More significantly, it gave some insight into Modi’s thinking and general thrust of the direction in which he wants India to be heading. Those looking for a reformist agenda were, however, disappointed. Of course, his detractors in the Congress thought it was more of an election campaign speech.
From this speech and the recent statements that Modi has been making it is clear that he is a man of action, result oriented and wants to make a mark in history. Clearly, he wants to transform India into a major powerhouse by boosting its economy and enhancing its political clout. Having risen from a humble background he feels for the poor and the masses of India. His initial comment that he is speaking to the people of India as its ‘prime servant’ not as its ‘prime minister’ was meant to assure the public that he had come to serve and not to lord over them. Modi made “a solemn pledge to work for the poor, oppressed and the Dalits”. His speech was also a call for unity and for harnessing India’s enormous potential and reviving its glorious heritage. All along, his emphasis is on the peoples’ well-being and his rhetoric was based around the idea that nations are built by them and not by governments.

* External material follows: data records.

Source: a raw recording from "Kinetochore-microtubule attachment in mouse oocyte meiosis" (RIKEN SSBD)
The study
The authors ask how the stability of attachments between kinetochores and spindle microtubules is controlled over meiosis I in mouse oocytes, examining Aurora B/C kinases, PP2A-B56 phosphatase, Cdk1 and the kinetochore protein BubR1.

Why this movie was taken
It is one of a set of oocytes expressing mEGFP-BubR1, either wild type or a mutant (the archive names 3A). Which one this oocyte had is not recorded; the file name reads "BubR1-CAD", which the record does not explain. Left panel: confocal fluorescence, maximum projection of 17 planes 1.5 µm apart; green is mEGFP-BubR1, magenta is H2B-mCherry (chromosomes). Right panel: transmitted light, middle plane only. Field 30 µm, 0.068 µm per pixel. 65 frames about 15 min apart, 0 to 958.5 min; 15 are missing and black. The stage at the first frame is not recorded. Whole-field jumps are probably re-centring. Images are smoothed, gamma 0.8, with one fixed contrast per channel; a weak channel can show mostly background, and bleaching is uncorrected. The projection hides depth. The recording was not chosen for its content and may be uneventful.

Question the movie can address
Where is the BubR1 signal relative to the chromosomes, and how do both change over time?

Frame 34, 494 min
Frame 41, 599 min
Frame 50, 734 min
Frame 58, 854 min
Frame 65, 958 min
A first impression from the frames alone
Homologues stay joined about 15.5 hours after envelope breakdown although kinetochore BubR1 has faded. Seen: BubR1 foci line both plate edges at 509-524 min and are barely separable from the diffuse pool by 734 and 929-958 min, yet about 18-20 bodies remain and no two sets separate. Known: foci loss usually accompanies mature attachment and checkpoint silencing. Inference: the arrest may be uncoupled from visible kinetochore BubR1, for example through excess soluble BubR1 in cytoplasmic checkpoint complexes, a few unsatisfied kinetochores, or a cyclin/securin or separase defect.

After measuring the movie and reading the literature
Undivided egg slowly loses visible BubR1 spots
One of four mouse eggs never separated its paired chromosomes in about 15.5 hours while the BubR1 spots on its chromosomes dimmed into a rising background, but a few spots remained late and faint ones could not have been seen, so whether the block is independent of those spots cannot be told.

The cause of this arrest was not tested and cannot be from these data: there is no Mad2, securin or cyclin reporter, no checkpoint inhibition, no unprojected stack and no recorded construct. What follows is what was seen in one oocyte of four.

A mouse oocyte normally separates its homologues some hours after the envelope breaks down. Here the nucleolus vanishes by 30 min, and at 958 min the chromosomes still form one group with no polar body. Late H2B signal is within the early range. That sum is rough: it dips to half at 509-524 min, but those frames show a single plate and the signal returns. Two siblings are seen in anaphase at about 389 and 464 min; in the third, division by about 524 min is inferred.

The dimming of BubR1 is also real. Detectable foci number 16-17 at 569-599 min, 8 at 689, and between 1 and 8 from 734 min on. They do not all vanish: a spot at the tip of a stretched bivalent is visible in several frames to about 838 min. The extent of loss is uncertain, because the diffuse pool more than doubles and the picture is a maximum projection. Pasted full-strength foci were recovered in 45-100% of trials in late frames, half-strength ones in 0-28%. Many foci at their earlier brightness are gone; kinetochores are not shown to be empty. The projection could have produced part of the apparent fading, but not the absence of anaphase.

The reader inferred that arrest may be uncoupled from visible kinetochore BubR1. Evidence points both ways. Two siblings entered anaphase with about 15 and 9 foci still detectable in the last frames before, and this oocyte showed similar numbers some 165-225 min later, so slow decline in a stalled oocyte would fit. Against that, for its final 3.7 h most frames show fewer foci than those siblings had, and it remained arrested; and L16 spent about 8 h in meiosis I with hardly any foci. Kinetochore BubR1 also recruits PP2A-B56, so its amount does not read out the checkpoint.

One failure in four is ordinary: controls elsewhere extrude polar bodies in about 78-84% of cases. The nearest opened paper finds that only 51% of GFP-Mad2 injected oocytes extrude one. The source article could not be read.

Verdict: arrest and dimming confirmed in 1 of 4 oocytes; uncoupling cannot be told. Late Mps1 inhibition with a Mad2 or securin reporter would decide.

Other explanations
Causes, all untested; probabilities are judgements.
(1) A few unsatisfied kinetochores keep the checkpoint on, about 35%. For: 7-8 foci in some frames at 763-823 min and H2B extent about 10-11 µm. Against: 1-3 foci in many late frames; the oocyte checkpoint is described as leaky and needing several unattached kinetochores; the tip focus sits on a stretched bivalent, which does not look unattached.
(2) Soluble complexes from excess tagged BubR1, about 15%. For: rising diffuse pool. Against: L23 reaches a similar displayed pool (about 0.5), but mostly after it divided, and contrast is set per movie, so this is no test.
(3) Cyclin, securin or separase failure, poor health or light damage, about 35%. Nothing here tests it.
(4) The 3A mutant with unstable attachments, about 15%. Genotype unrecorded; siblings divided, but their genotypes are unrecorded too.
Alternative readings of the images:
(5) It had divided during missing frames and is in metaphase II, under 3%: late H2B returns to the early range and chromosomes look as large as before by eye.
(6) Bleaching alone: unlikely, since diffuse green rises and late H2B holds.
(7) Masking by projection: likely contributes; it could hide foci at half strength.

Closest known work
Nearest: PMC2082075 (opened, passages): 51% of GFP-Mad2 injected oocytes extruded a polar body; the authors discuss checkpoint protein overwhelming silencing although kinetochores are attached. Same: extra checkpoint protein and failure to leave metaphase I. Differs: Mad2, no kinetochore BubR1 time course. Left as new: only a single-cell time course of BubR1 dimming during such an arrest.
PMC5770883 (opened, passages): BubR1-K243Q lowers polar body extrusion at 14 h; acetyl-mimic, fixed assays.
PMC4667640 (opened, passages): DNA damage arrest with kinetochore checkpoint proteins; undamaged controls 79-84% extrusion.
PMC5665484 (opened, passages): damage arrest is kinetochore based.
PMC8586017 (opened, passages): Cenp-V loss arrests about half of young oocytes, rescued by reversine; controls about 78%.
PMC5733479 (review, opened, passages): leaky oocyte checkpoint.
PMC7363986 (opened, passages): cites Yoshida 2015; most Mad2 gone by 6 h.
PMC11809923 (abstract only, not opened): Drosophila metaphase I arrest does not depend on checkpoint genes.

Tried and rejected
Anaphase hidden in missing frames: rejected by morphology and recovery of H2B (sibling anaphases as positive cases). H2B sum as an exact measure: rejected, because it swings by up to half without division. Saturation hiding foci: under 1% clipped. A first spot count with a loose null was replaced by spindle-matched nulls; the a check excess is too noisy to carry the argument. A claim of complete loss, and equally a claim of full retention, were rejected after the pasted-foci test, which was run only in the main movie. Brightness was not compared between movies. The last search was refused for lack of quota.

He wants to reform the government and break the bureaucratic hold and rivalry between and within government departments. This will be a tough nut to crack because bureaucracies resist change. Modi realises that unless India does not build a strong infrastructure and focuses on education it can never compete with China or be a part of the modern world. It is for this reason that he wants to be the flag bearer of economic modernisation. Surely, he has to distance himself from the hard-line Hindu fundamentalists of his party if he wants to succeed, because modernisation and fundamentalism seldom go together. Nor can he be inclusive and unite the country if he fails in reining his hard liners.
A question mark remains over his attitude towards the Muslims and other minorities. It is only natural to be sceptical because of the massacre of the Muslims that occurred in Gujarat when Modi was the chief minister there. Had Pakistan’s own record in dealing with the minorities been any better, we would be morally in a better position to fault others.
Modi’s emphasis on eradication of social crimes and empowerment of women was an important element of his speech. For a prime minister to speak with such candour on subjects that remain taboo in political discourse at least in South Asia was a good beginning. India has been humiliated by a series of high-profile cases of rape and the government and society have been indifferent in dealing with the crime. His advice to parents to keep their sons on the right track and not focus on girls alone had a mixed reaction. Critics were quick to point that it would have been better if he had also advised the parliamentarians and members of his party to stop discriminating against women.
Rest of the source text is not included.